Exercise directions: Please retype, unchanged, each line from the top of the material below through the line where "Continued from: Frame 356, 1775 s" appears.

Source material:

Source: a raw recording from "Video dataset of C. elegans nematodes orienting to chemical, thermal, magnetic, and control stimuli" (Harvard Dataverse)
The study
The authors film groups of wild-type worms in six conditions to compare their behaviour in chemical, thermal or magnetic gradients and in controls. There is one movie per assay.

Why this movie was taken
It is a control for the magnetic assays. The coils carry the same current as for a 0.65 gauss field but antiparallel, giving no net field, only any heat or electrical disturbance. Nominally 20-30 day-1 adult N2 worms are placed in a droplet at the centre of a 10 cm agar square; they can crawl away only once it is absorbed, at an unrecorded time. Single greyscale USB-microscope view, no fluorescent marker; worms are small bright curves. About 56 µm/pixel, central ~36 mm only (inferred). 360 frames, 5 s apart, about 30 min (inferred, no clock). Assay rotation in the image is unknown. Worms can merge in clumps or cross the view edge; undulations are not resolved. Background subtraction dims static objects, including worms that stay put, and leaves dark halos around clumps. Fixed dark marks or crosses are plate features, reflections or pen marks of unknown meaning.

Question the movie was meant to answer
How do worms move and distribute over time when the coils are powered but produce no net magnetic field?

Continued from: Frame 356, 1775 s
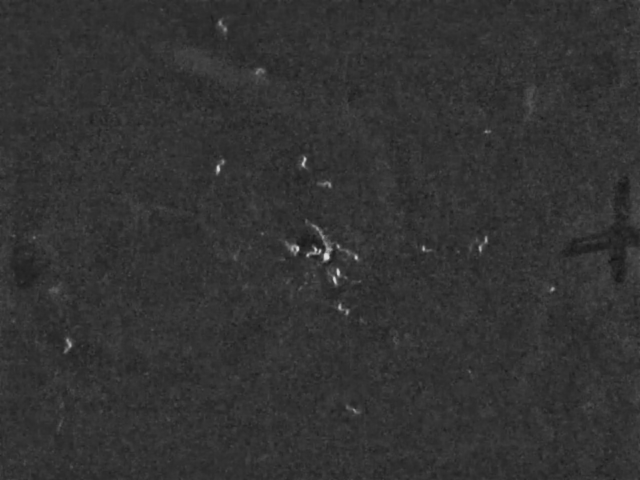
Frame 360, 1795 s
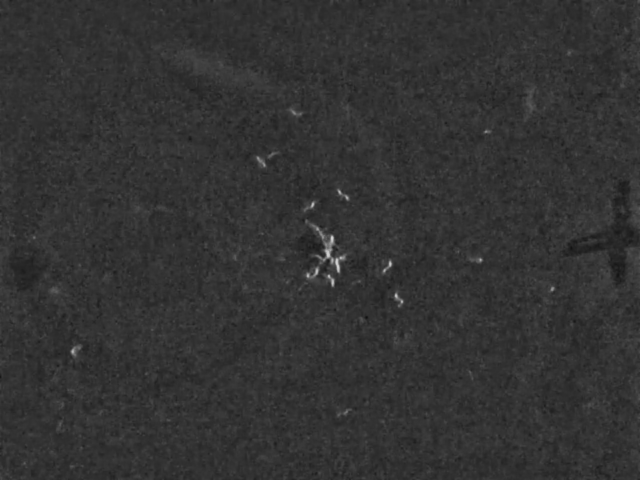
As the movie ends, the worms are still exchanging between local search and roaming, with no shared heading. The loop of 1775 s was probably two worms in contact, since two bodies separated there by 1780 s. One rounded the fixed dark mark, paused compact, then ran on; the other worms there and two or three outside returned to the rim, forming a star of bodies about 2.5 mm across. Such ready return favours local search and contact over trapping by liquid.

One worm left the cluster at about 165 µm/s, reaching 4.6 mm. Another, about 4 mm out, bent sharply and doubled back, and one farther away also reversed. The sharply bent worm 11 mm out resumed crawling and came about 2.6 mm inward, whereas the outermost, about 15 mm away on another side, moved only about 0.5 mm. Two others met 6 mm out, and one left the view after 1785 s.

About ten worms remain scattered on several sides. This fits undirected search without a net field. However, nearly all the worms seen to leave the view during the movie went over one edge, which is no nearer than the opposite one. With so few animals and uncertain identities, this lean can be neither confirmed nor dismissed.

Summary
Worms crawl by alternating dorsal and ventral muscle contractions and search by mixing forward runs with reversals and turns. At 0 s the worms were packed into a 1.4 mm mass, probably held by surface tension in the droplet. One had escaped by 225 s but curled and turned back within 20 s, and the mass loosened from about 340 s, probably as liquid was absorbed. From about 615 s one worm ran outward at roughly 280 µm/s, turned once, and left the view near 720 s.

Release then came in fits. Worms left, returned and regrouped along the rim of a fixed dark mark at the release point, forming a chain about 4 mm long at 1025 s and a dense bar by 1350 s. After 1500 s more roamed at once, with runs mostly 115-200 µm/s broken by slow phases, probably pauses or turns. The core drew out into a chain at 1665 s, broke up by 1750 s and partly re-formed. At 1795 s a star of bodies remained with about ten scattered worms. This mixture fits turn-rich local search alternating with dispersal.

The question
The movie answers it partly. With the coils powered but no net field, the worms moved at ordinary crawling speeds and left slowly and intermittently. Outliers lay on several sides at 1590, 1665 and 1795 s, and worms that were roaming together usually held different headings. Departures were nevertheless uneven: about eleven exits from the view crossed one edge and only one crossed the opposite edge, which is about equally near. This could reflect chance, repeated exits by the same animals, coil heat, electrical disturbance or another plate cue. Lone worms off food can also keep a heading without any known cue (PMC3818405).

It cannot establish or exclude a bias: worms are few, identities are lost at the edge and in contacts, and the coil axis is unknown in the image. Nor can one movie show whether current alters behaviour, which needs unpowered and net-field comparisons.

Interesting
First, worms kept regrouping along the same rim at the release point (1025, 1590, 1795 s), although others crossed the dark mark itself freely from about 700 s. Residual moisture, a track, secreted cues, the mark's edge or contact could retain them. The pattern is clear; the cause is uncertain. Fully drying the droplet before filming, or testing whether fresh worms gather on a vacated site, would separate these.

Second, local search and returns persisted to the end, whereas off-food worms in other work tend to turn less over time, though only about half of individuals show a clear switch (PMC12310198). Staggered release may also have reset each animal's search clock. I am moderately sure of the returns, not of their timing per animal. Tracking marked worms from individual release would test this.

Third, roaming worms converged, touched or nearly touched, and parted (about 1720 and 1770 s), one after a straight run at roughly 260 µm/s, and three stayed together for some 20-30 s around 1740 s. This could be chance or chemical or touch sensing. I have low confidence in attraction; encounter rates could be compared with simulated independent tracks and with sensory mutants.

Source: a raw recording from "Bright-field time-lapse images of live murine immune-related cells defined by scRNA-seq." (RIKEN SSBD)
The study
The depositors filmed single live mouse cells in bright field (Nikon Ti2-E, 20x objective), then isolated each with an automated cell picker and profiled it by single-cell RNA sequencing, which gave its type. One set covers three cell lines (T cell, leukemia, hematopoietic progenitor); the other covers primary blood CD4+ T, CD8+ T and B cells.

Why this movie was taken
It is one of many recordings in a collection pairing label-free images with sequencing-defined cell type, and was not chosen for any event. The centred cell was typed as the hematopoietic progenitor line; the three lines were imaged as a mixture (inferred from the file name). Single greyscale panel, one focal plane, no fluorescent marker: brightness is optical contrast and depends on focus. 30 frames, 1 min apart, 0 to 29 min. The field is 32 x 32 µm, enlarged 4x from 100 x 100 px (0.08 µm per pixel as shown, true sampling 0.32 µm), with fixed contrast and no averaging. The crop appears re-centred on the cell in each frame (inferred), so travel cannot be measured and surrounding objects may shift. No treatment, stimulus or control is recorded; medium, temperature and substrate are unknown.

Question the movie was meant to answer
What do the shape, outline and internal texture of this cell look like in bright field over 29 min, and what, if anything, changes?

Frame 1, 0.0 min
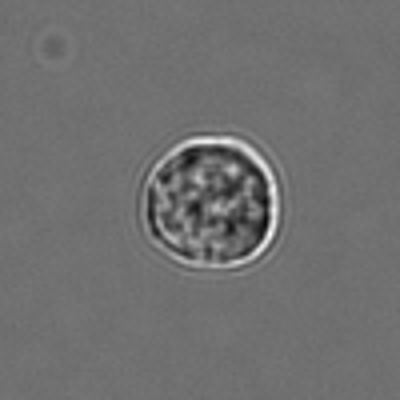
This is a single mouse hematopoietic progenitor cell from a cultured line, identified by sequencing after filming. Progenitor lines generally grow in suspension and divide repeatedly, with a large nucleus in a thin layer of cytoplasm packed with ribosomes, mitochondria and vesicles. Beneath the membrane, an actomyosin cortex under tension pulls an unattached cell towards a sphere. Local weakening of that cortex permits blebs, while directed actin assembly pushes out protrusions. With no stimulus recorded, the movie follows the cell's own behaviour: whether it holds its shape, polarises, divides or deteriorates over 29 min, and how its organelles shift.

At the start the cell is rounded, about 10 µm across, with a continuous smooth edge and no bleb, uropod or lamellipod. Slight flattening on some sides suggests that cortical tension or contact with the substrate is not perfectly even. The interior is coarsely mottled throughout, as expected where organelles and nuclear structures differ in refractive index, but no nuclear boundary can be traced, and the grain also depends on focus. The cell is probably intact and, with no cleavage furrow, not in cytokinesis; roundness alone cannot separate a resting suspension cell from one entering mitosis, and one frame cannot prove viability.

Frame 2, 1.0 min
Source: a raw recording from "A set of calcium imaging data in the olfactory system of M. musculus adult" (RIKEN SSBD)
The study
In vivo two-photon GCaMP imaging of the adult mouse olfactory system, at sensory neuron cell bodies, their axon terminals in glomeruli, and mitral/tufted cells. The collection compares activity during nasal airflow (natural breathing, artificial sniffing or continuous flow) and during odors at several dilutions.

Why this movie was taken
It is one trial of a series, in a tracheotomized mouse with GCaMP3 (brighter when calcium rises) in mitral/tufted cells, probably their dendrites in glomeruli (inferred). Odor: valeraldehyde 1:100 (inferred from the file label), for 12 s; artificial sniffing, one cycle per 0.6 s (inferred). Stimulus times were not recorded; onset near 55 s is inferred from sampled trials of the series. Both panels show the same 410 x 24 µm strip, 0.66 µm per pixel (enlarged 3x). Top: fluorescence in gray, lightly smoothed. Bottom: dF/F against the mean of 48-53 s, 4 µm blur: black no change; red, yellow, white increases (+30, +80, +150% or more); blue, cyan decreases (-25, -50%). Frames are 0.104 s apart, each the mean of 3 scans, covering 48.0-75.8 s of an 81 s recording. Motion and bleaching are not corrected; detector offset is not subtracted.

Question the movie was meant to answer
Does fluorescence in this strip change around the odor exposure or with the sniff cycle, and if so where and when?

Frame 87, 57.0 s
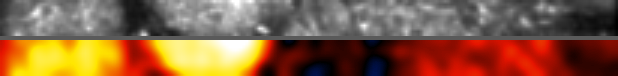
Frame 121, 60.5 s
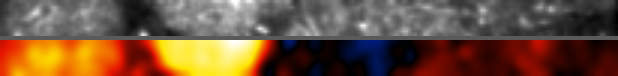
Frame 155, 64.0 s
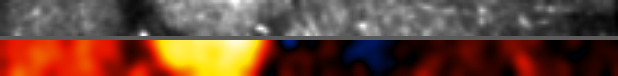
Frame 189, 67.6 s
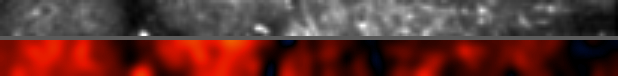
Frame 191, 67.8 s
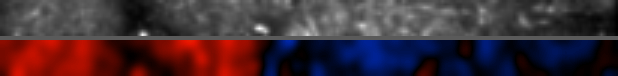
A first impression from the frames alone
Late glomerulus loses its sniff rhythm and settles below baseline after the odor, while its neighbors keep cycling. Seen: after responding strongly to the odor, this territory falls through baseline near 68.8 s and stays about 6-7% low until 75.8 s. From 69 s its sniff swing is below 0.5%, against about 2% before the odor. The first glomerulus just across the gap meanwhile shows a larger sniff swing than before the odor, and the bright neuropil keeps its rhythm. The territory therefore loses both level and pacing under the same airflow. Inference: receptor-specific adaptation of the sensory neurons that removes their airflow response, GABA acting on their terminals, or lasting hyperpolarization of the tufts. The opposite after-effects next door argue against a global change in airflow. The pre-odor rhythm was small, so its loss needs statistics.

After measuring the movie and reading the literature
After odor, one glomerulus barely follows the sniffs
In 4 of 4 trials in one mouse, one patch of the olfactory bulb that responded to an odor fell below its starting brightness afterwards and lost most of its small sniff rhythm for about 6 s, while the patch beside it followed the rhythm more strongly than before.

The decisive control is missing: no no-odor or weaker-dilution trial could be opened, so that the odor causes the change is inferred. The evidence is one glomerulus in four trials of one mouse.

Before the odor, the left-hand glomerulus carries a small rhythm at the 0.60 s sniff period, 2.6-4.0% in half-amplitude and above every off-frequency test in 4 of 4 trials. It is offset from the bright neuropil by about 0.16 cycle, so it is not simply scattered neuropil light. Valeraldehyde then more than doubles the glomerulus's fluorescence for 12 s.

After the odor, it crosses baseline at 69.0-70.1 s and settles 4.7-12.6% below its earlier level in 4 of 4 trials. The rhythm falls by 67-93%, and every tile of the territory agrees (6 of 6 in each trial). A half-size rhythm added back was detected.

Several measurements limit the claim. In 3 of 4 trials a weak rhythm remains above all off-frequencies, so the rhythm is mostly lost, not abolished. Before the odor it is unsteady, with 2 of 16 short windows as low as those afterwards. The far-right edge also loses 3-4% of its level in 3 of 4 trials, so part of the drop in level may not be local.

The swing change is local: in the first glomerulus and the bright neuropil, swing rises in every tile of all trials. A general fall in airflow cannot do this. Bleaching and the 0.3 µm motion are unlikely. Frame averaging and the excerpt treat both epochs alike, though the excerpt is too short to show recovery.

The leading inference is that airflow-paced excitation of this glomerulus is largely withdrawn for about 6 s after a strong response. Sensory neuron adaptation, presynaptic inhibition and dendritic after-hyperpolarization are all untested. In the first seconds the phase is still odor-like in 4 of 4 trials (69.6 s), so brief cancellation by lingering odor is plausible, but it does not explain the lowered level. The neighbor's after-signal decays and may also be lingering odor.

Post-odor suppression of excited glomeruli is known in mouse mitral/tufted dendrites (PMC13066794), and prolonged odor weakens later responses through the periphery (PMC4585128). What may be new is loss of most of the odor-free sniff rhythm in one glomerulus beside one whose rhythm grows. The likely source, Iwata and colleagues 2017, could not be read.

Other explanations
1. Global fall in airflow: excluded as the sole cause. Neuropil swing rises in 4 of 4 trials and the period stays 0.60 s.
2. Bleaching: under 5% for the swing. Baselines are 42.1, 45.7, 41.7, 43.8 in trials 12-15 with no steady fall, and the more strongly responding first glomerulus ends above baseline. It may add to the level drop, since the far-right edge also falls 3-4% in 3 of 4 trials.
3. Motion or focus: about 5%. All areas shift 1.1-1.6 display px (about 0.3 µm); shifts of 2-4 px change the mean by under 1%. Small axial shift is not excluded.
4. Scattered neuropil light making the pre-odor rhythm: argued against by the phase difference in 4 of 4 trials and because it should have risen. It may supply the residue.
5. Cancellation by lingering odor: about 10%. The odor phase (+0.30) is nearly opposite the airflow phase (-0.16), and at 69.6 s the phase is still odor-like (+0.19 to +0.32) in 4 of 4 trials, so early cancellation is plausible. It would not explain the lowered level.
6. Spontaneous waning of an unsteady rhythm: about 5-10%. Such dips occur in 2 of 16 pre-odor windows, but their persistence after odor in 4 of 4 trials makes chance unlikely. A no-odor trial would settle it.
7. Indicator nonlinearity: probably exaggerates the swing loss, but still needs a calcium fall (inference).

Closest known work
Nearest: PMC13066794 (opened). Mesoscale imaging of mitral/tufted glomerular dendrites in awake mice; responses after odor are anticorrelated with those during odor, partly through suppression of glomeruli the odor excited; odor information lasts 10-50 s. Same: post-odor suppression of an excited glomerulus. Left as possibly new: loss of most of the odor-free sniff rhythm in one glomerulus beside one whose rhythm grows, under artificial sniffing. No sniff-locked analysis was found in the passages read.
PMC4585128 (opened): a 30 s odor weakens later odor responses for minutes, attributed to sensory neuron adaptation. Differs: tests odor responses, not the odor-free rhythm.
PMC8059884 (opened): suppressed mitral/tufted calcium often accompanies lower glutamate input. Differs: during odor.
PMC13116878 (opened): basal glomerular activity partly driven by spontaneous and airflow-evoked sensory spiking. Differs: long odor, no significant net change (p = 0.13).
PMC6596515 (airflow patterns): could not be opened. Patterson 2013: only cited in a check, not read. PMC5719977, PMC12506969, PMC7335155: keyword passages only, nothing closer.

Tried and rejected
Duplicate frames: none; saturation 0.03% of pixels. Motion too small. Pre-odor drift within about 1.5 SE of zero. Insensitive measurement: a half-size rhythm was recovered. Window length: matched windows give the same result.
Averaging and excerpting: each frame averages 3 scans and the image is lightly smoothed, which lowers swing equally before and after, and about 5.8 frames per cycle avoids aliasing, so neither makes the difference (inference). The dF/F reference (48-53 s) scales both epochs alike. Uncorrected offset changes percentages but not the post/pre swing ratio. The excerpt ends at 75.8 s, so recovery within a trial is not seen.
Dropped claims: that the rhythm is abolished (a residue beats all off-frequencies in 3 of 4 trials); that neighbors prove an opposite mechanism (the first glomerulus's extra signal decays in all trials and is near baseline by 75 s in three). Peak-to-peak per cycle was not the main measure because noise inflates it (6.4-9.5% before, 3.4-4.5% after). A movie outside the list could not be opened.

Output:
Source: a raw recording from "Video dataset of C. elegans nematodes orienting to chemical, thermal, magnetic, and control stimuli" (Harvard Dataverse)
The study
The authors film groups of wild-type worms in six conditions to compare their behaviour in chemical, thermal or magnetic gradients and in controls. There is one movie per assay.

Why this movie was taken
It is a control for the magnetic assays. The coils carry the same current as for a 0.65 gauss field but antiparallel, giving no net field, only any heat or electrical disturbance. Nominally 20-30 day-1 adult N2 worms are placed in a droplet at the centre of a 10 cm agar square; they can crawl away only once it is absorbed, at an unrecorded time. Single greyscale USB-microscope view, no fluorescent marker; worms are small bright curves. About 56 µm/pixel, central ~36 mm only (inferred). 360 frames, 5 s apart, about 30 min (inferred, no clock). Assay rotation in the image is unknown. Worms can merge in clumps or cross the view edge; undulations are not resolved. Background subtraction dims static objects, including worms that stay put, and leaves dark halos around clumps. Fixed dark marks or crosses are plate features, reflections or pen marks of unknown meaning.

Question the movie was meant to answer
How do worms move and distribute over time when the coils are powered but produce no net magnetic field?

Continued from: Frame 356, 1775 s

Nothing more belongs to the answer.